As for investment vehicles, Mehta opted for the pyramid structure of asset allocation where less risky assets form the base of the pyramid, while riskier assets make up the top level. Broadly, Mehta suggested stability-driven investment vehicles, which the investor understands. For instance, when it comes to debt investments, Mehta advised opting for government-issued fixed income securities such as treasury bills, which have lesser credit risk as compared to other debt instruments.
Investing in US equities
Azeez pointed out how this might also be the right time to invest in US equities as they are undervalued at the moment and the dollar value appreciation is attractive, with the dollar showing a continuous cycle of strengthening against the rupee, with the overarching focus being on diversification and not on chasing eye-popping returns by investing in high-risk assets like the highly volatile NASDAQ ETF (exchange traded fund). The critical thing to keep in mind is entering a bearish US equity market that is underperforming so that gains can be realised when the market corrects.
The role of Bharat investors
Both Azeez and Mehta agreed that the ‘Bharat’ investor or the average retail investor will play a critical role in the Indian capital markets going forward. As awareness about financial markets and products has exploded through dedicated investor education programmes, retail participation has also ballooned in tandem.
“So, that’s why you see 10 years back, the systematic investment plan (SIP) number per month was about Rs 600 crores. Today, you see, it is Rs 13,600 crores, which is a massive increase. Of course, that’s a very long period. Even if you see April this financial year, you are looking at Rs 11,900 increasing to Rs 13,600, and we predict the monthly SIP to further increase to Rs 25,000 crore”, said Azeez.

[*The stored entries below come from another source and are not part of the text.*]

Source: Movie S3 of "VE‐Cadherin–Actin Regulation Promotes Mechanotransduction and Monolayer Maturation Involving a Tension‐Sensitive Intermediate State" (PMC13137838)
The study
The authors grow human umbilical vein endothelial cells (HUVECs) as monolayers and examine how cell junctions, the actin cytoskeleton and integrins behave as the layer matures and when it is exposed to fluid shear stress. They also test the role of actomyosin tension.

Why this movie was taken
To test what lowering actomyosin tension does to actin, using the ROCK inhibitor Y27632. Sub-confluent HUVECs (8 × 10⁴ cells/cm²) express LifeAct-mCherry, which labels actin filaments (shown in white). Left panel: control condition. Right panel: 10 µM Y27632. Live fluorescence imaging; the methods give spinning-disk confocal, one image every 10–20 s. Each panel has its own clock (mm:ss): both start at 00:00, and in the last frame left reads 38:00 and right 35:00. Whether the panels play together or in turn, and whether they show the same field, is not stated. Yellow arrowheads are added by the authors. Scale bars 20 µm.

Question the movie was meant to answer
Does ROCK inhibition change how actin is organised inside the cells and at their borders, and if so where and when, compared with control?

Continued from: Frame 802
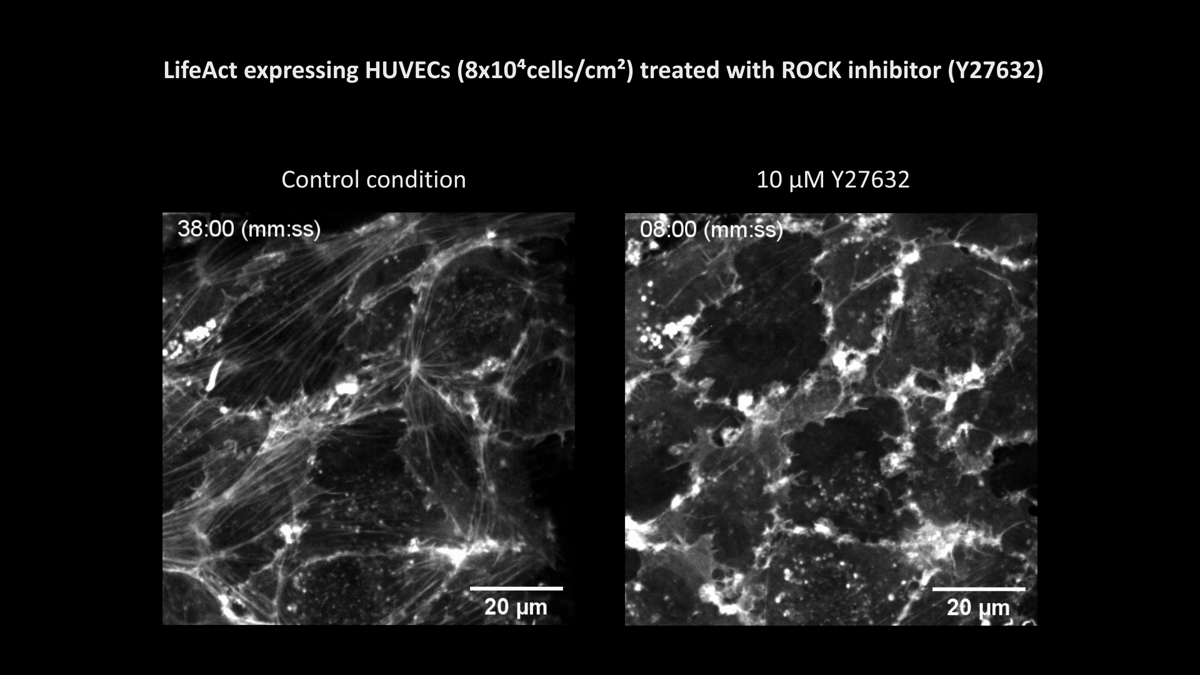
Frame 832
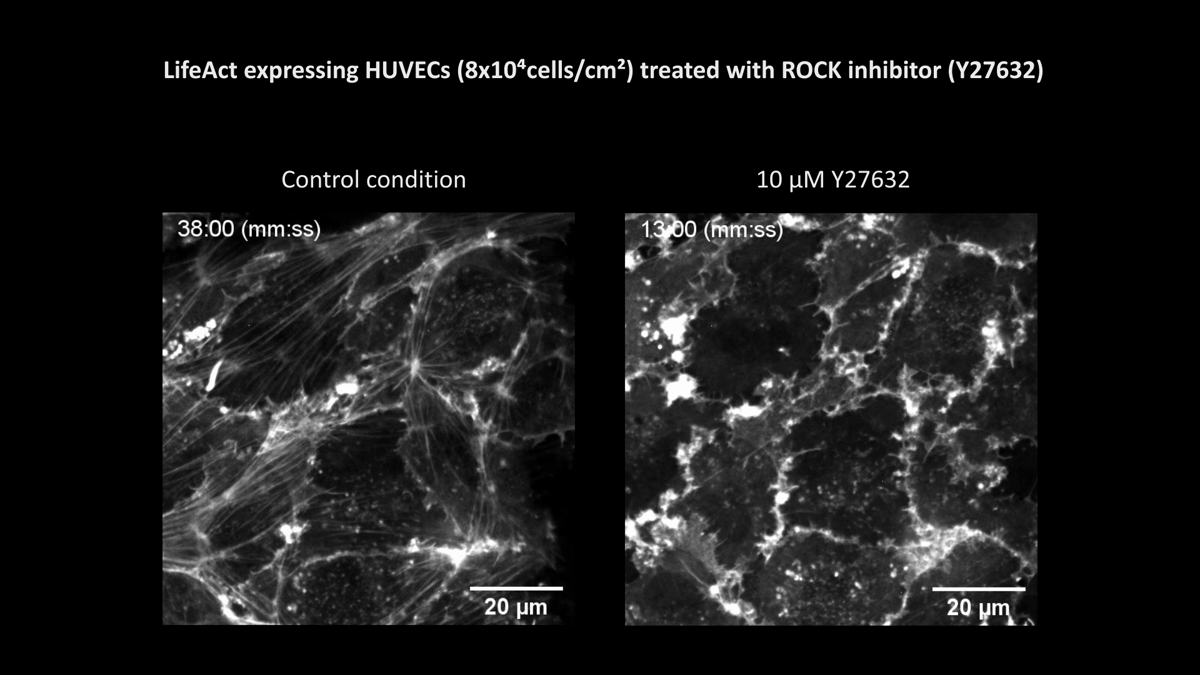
With ROCK inhibited, the cells are resolving some broad border protrusions into narrower, spiky actin lines, while others keep flaring. The central cell shows this best: large patches on its right border at 09:00 break up by 10:00, line up by 11:00 and form a nearly straight, beaded line by 12:00. Its left border goes from scattered spiky foci to a more continuous line by 13:00. Probably, overlapping lamellipodia withdraw and leave actin at renewed adhesions, with spikes as filopodia or retraction fibres; without a VE-cadherin label, adhesion renewal remains a guess. Linear border actin can therefore form with little visible stress-fibre support, though residual tension is possible.

Protrusion has not stopped: a fan spreads at the lower-left contacts and dense patches appear on the upper-right cell's far border by 13:00. The meshwork at the lower-right cell corner outlasts these flares. The contact beside the upper-right cell, nearly continuous at 09:00, thins at 10:00 and is filled again but beaded by 13:00, so such lines are refilled repeatedly rather than fixed.

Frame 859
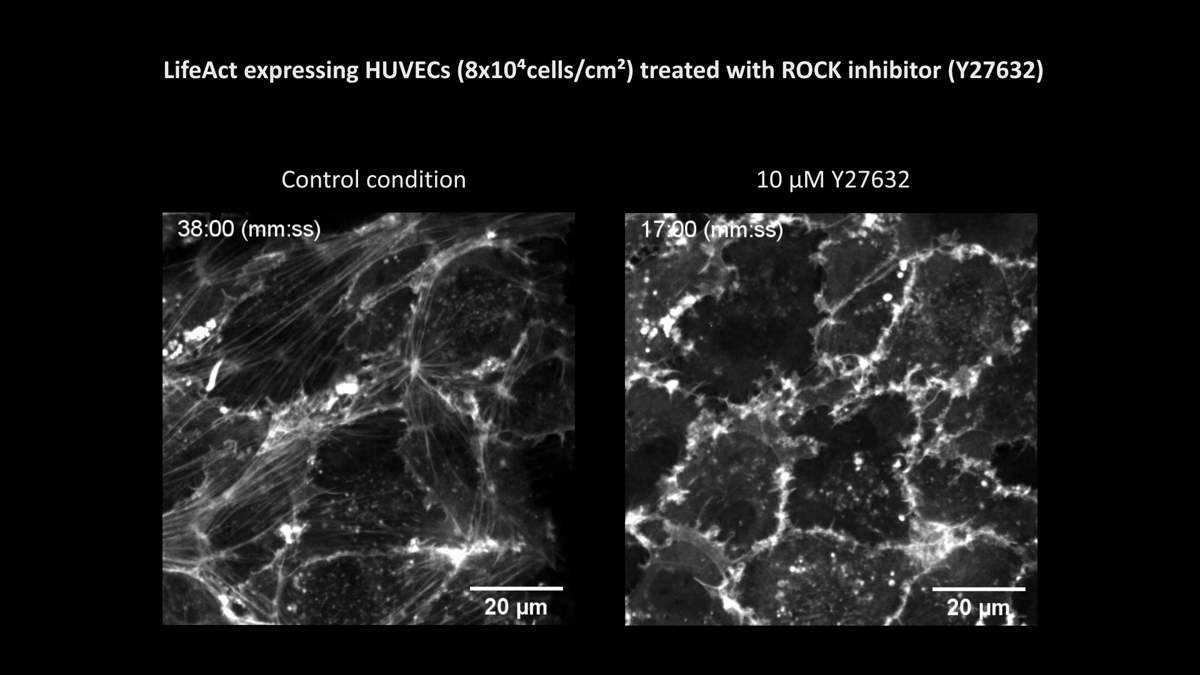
With ROCK still inhibited, the cells settle further into a border-centred actin network, with large ruffles giving way to thin, spiky lines and flatter sheets. Dense accumulations at the upper-left contacts and on the upper-right cell's far border shrink by 14:00 to 15:00. The central cell's left border thickens at 14:00, then narrows to a fringed line that lasts to 17:00, while its neighbour on that side gains a rounder outline.

Not every protrusion is brief: the lower-left fan persists and by 17:00 forms a crescent around an adjacent cell. From 14:00 a fine arc crosses the grey sheet above the rounded neighbour, so two cells probably overlap there, with low tension letting lamellipodia spread without quick withdrawal. New sheet growth reaches over the central cell's upper-left corner by 17:00.

No stress-fibre array returns, although straight bundles survive in the upper cells. The central cell's contacts stay closed, but the sharply bounded dark area at the layer's edge, beyond its right-hand neighbour, remains open at about 50 µm², so widespread protrusion has not sealed it. Adhesion strength cannot be read from LifeAct.

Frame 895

And the scope is enormous for the continued growth of the Indian equity markets fuelled by a burgeoning middle class. “So, overall, we think that we are just getting started with India as a whole and as an Indian investor owns just about 6-7% of Indian equities versus mature markets like the US with a 40-50% retail participation in their capital markets. So, we have a long way to go as India keeps growing in opportunities”, summed up Mehta.